St. Anthony Coptic Orthodox Church in Maitland will undergo a major transformation starting later this year with construction of new church buildings bearing the Coptic religion's traditional architecture.
The Coptic church, which bought the property at 1185 N. Wymore Road in July 2011, plans to add several new buildings totaling nearly 28,000 square feet of covered space on the 2.39-acre site. The main building will be capped by a dome and two 59-foot-tall towers topped by crosses.
"If you research the Coptic style, you will see they all have a dome and two towers," Father Daoud Tawadrous, head clergyman at the church, told GrowthSpotter on Thursday. "Most of the Coptic churches are styled that way."
Maitland City Council approved the church's preliminary Develompent Plan and request to rezone the property from residential to planned development on July 24.
The next step is gaining final engineering and site plan approval for a new 300-seat, 7,388-square-foot sanctuary; a two-story, 19,601-square-foot multipurpose building; and an 802-square-foot administrative center. The existing 3,441-square-foot chapel will undergo significant renovations and be used as a smaller worship hall for weekday services, Tawadrous said.
Though the Maitland church has a growing congregation, that's not the main reason it is undertaking a major expansion. Tawadrous said the new buildings will enable the church to better accomplish its mission of serving its congregants as well as the surrounding community.
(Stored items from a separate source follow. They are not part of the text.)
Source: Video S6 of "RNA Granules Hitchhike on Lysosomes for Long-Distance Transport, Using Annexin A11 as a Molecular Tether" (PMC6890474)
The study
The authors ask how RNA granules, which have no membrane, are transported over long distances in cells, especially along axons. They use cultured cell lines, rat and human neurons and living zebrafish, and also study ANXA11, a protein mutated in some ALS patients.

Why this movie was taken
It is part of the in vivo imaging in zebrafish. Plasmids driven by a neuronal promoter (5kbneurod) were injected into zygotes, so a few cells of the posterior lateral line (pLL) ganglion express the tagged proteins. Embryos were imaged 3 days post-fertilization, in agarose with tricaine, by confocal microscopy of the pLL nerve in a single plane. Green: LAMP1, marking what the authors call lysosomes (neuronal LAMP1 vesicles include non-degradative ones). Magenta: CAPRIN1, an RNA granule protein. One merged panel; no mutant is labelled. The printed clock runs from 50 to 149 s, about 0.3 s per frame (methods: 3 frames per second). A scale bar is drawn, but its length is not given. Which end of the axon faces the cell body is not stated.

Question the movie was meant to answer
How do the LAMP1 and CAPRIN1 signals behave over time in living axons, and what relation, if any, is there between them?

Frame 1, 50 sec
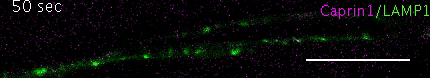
Sensory neurons of the posterior lateral line ganglion send long axons down the fish's flank, and two labelled processes, from one or more of the few expressing cells, run here side by side and converge at one end. Such axons depend on microtubule transport: in other neurons, kinesins carry cargo outward and dynein carries it back, with LAMP1 vesicles among the well-known passengers. RNA granules, condensates of RNA and proteins such as CAPRIN1, supply mRNA for local translation far from the nucleus, but have no membrane on which to recruit motors as vesicles do. The experiment asks whether they might travel with LAMP1 organelles.

At this moment the axons hold many discrete LAMP1 vesicles, unevenly spaced over a dimmer continuous signal that probably comes from smaller or out-of-focus carriers. CAPRIN1 is much sparser: most of its specks lie equally outside the axons and are probably detector noise. One elongated spot in the lower, brighter process carries both signals, a candidate granule–vesicle pair, while most bright LAMP1 vesicles show no obvious CAPRIN1. A single frame cannot separate attachment from chance overlap in a narrow axon, nor show which vesicles are moving; shared movement would be the stronger evidence.

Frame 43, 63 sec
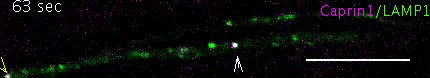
A CAPRIN1 granule and a LAMP1 vesicle are now travelling together down the lower axon, the shared movement that the first frame could not show. The pair (white arrowhead) enters at the unconverged end and runs toward the convergence, covering about 1.7 scale-bar lengths in 11 s with one brief slowing near 57 s and no reversal, and both signals stay together throughout. Such sustained, one-way motion fits a microtubule motor rather than diffusion, though kinesin or dynein cannot be named without knowing where the cell body lies. Probably the granule rides on the vesicle and borrows its motors. CAPRIN1 sits slightly ahead of LAMP1 in places, which could be real geometry or a lag between channels.

Ahead of the pair, a much fainter CAPRIN1 spot runs the same way for about half a scale-bar length from 51 to 53 s with no clear LAMP1. The axon's LAMP1 is dim at that end, so a weak carrier could be missed, but a granule moving alone cannot be excluded.

A LAMP1 vesicle without obvious CAPRIN1 moves ahead the same way but slows, so the pair closes on it: vesicles evidently move without granules too. A second double-labelled spot (yellow arrowhead) has just appeared at the converging end. The overlap noted at 50 s cannot be followed and may have been chance.

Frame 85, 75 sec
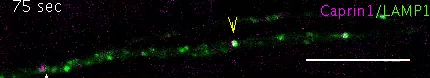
CAPRIN1 granules and LAMP1 vesicles now travel together in both directions along the lower axon. The first pair (white arrowhead) continues toward the convergence. The second (yellow) runs the opposite way, about 2.2 scale-bar lengths in 12 s. They overlap at 69 s, then continue on their original courses, most simply by passing on separate tracks. Because axonal microtubules in other neurons share one polarity, kinesin probably drives one direction and dynein the other. Repeated co-movement both ways makes chance overlap unlikely and fits granules riding on vesicles.

The first pair slows around the encounter, then speeds up, while the second gradually slows. A third double-labelled spot enters from the unconverged end, stalls at 71–73 s, then resumes. By 75 s the first granule has pulled ahead of a bright LAMP1 vesicle and has only weak LAMP1 itself; it probably overtook a neighbour, though partial separation is possible.

CAPRIN1 tends to sit on the same side whichever way pairs travel, so the earlier "slightly ahead" is probably channel misalignment.

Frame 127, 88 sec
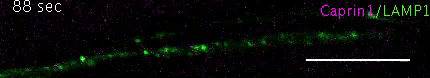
Three CAPRIN1–LAMP1 pairs share the lower axon, and the two marked ones leave it in opposite directions, neither seen to reverse. The yellow-marked pair recovers from its earlier slowing, covering about 1.6 scale-bar lengths in 7 s, and leaves by 83 s. At 78 s it passes the third pair, which has just stalled in its path. The two overlap, then separate with CAPRIN1 and LAMP1 on both, which favours stable tethering, though a small exchange between them would be missed.

The white-marked granule exits at about 79 s. Its LAMP1 stays weak along the shared stretch, as the yellow granule's did there at 64–67 s, and strengthens again near the edge of view. A carrier dipping partly out of the focal plane therefore fits better than separation.

The third pair keeps its CAPRIN1 while nearly still from 78 to 83 s, then runs about 0.9 lengths toward the convergence by 88 s. Its CAPRIN1 is weaker by then but still above that of ordinary LAMP1 vesicles, so a long stall neither sheds the granule nor disables the motors. In the upper axon, one vesicle with little obvious CAPRIN1 runs the same way from 82 to 88 s, consistent with granules being optional passengers.

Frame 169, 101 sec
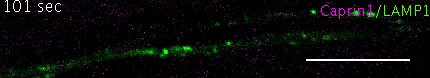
The third CAPRIN1–LAMP1 pair runs on toward the convergence, and its faint CAPRIN1 can no longer be followed once it nears the meeting of the axons at about 91 s. LAMP1 vesicles keep moving in both directions afterwards, so this traffic does not depend on a clear CAPRIN1 granule. In the upper axon, a compact vesicle runs away from the convergence, about 1.3 scale-bar lengths from 94 to 101 s without an evident pause. It could be the vesicle of 82–88 s after a reversal: that one reaches the convergence at about 89–90 s, and this one sets out from the same place within about a second. Vesicles of the lower axon also arrive there, so identity is uncertain, but this axon clearly carries two-way traffic. Some overlapping CAPRIN1 is possible at 94–99 s but weak, so it is at best a candidate pair.

In the lower axon, a bright LAMP1 vesicle moves about one scale-bar length toward the convergence from 92 to 99 s, slowing into a crowded stretch, while another approaches from the convergence. Neither carries clear CAPRIN1, which supports granules being occasional passengers on a busier vesicle stream, though faint granules would be missed.

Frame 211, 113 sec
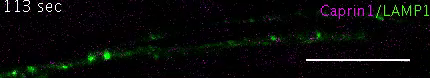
The lower axon carries a stream of LAMP1 vesicles away from the convergence, each starting and stopping on its own. Two that set out close together at 101 s probably move in step until 105 s. The follower then nearly stalls for about 5 s and later creeps on. The leader goes about 0.25 scale-bar lengths farther, pauses beside other vesicles from 106 to 108 s, and probably resumes, about 0.6 lengths in all by 109 s. Since the two stop at different places and times in the same axon, the stalls are probably local: motors detaching, opposing motors pulling, or an obstacle on that track.

Nearer the convergence, a possible new granule–vesicle pair trails a LAMP1-only vesicle in the same direction. Weak overlapping CAPRIN1 recurs from 102 to 107 s as it moves about 0.7 scale-bar lengths at a nearly even pace. It is weaker evidence than the marked pairs, because the granule signal is faint, and vesicle identities become uncertain where it closes on the vesicle ahead.

In the upper axon, a vesicle probably runs the opposite way, about half a scale-bar length from 105 to 107 s, so two-way traffic persists there.

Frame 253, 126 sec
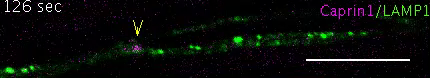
A bright CAPRIN1–LAMP1 pair enters the axon, the first since about 83 s. It appears at the converging end at 118–119 s (yellow arrowhead) with both signals strong and overlapping, and runs away from the convergence, covering about 1.3 scale-bar lengths by 126 s at a nearly even pace with no evident pause. Its direction and speed, about 0.2 scale-bar lengths per second, resemble those of the first yellow-marked pair, so the same class of motor probably drives both.

At 120 s it passes a bright, stationary LAMP1 vesicle, which stays behind. Both signals then weaken and blur, and from 122 s the granule carries only faint LAMP1. Both earlier marked granules also had faint LAMP1 along this stretch, so a carrier slipping partly out of the single focal plane fits best, but detachment cannot be excluded. From about 125 s a second, fainter CAPRIN1 patch follows about 0.1 lengths behind, equally blurred.

Ahead of it, two bright LAMP1 vesicles without clear CAPRIN1 advance together from 122 to about 124 s, then part as one probably slows. The field dims briefly at 118 s, so the wider increase in bright vesicles after that partly reflects refocusing.

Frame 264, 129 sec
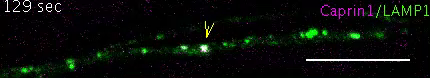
The yellow-marked CAPRIN1 granule keeps its pace away from the convergence, and its LAMP1 partner is plain again. It covers about 0.65 scale-bar lengths in 3 s, still about 0.2 per second, slowing only at the very end. Both signals sharpen together by 128 s into one compact, strongly double-labelled spot, as at its entry. This favours the earlier reading that the carrier was partly out of focus, and weakens the idea of a granule travelling alone.

At 126–127 s the pair passes a bright LAMP1 vesicle that stays nearly still or drifts slowly the other way. LAMP1 strengthens soon after, but CAPRIN1 strengthens with it and that vesicle remains visible behind, so refocusing fits better than material picked up in passing.

The fainter CAPRIN1 spot behind it sharpens too, and from about 128 s carries visible LAMP1 at similar or greater speed, probably a second granule–vesicle pair. Ahead, a large LAMP1 vesicle without clear CAPRIN1 moves about 0.6 lengths in under 3 s, slightly faster than the marked pair, until it meets oncoming vesicles. A granule therefore does not obviously slow its carrier, while smaller vesicles between them move more slowly.

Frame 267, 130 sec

The multipurpose building will provide more room for youth-oriented programs and a place for the kids to eat after services.
The church also operates a food bank and free health clinic open to needy families, regardless of faith.
"The main purpose of these buildings is to serve our children and the community too," Tawadrous said. "We have more than 70 families in the community that come to us."
The church's congregation consists of about 140 families, he added.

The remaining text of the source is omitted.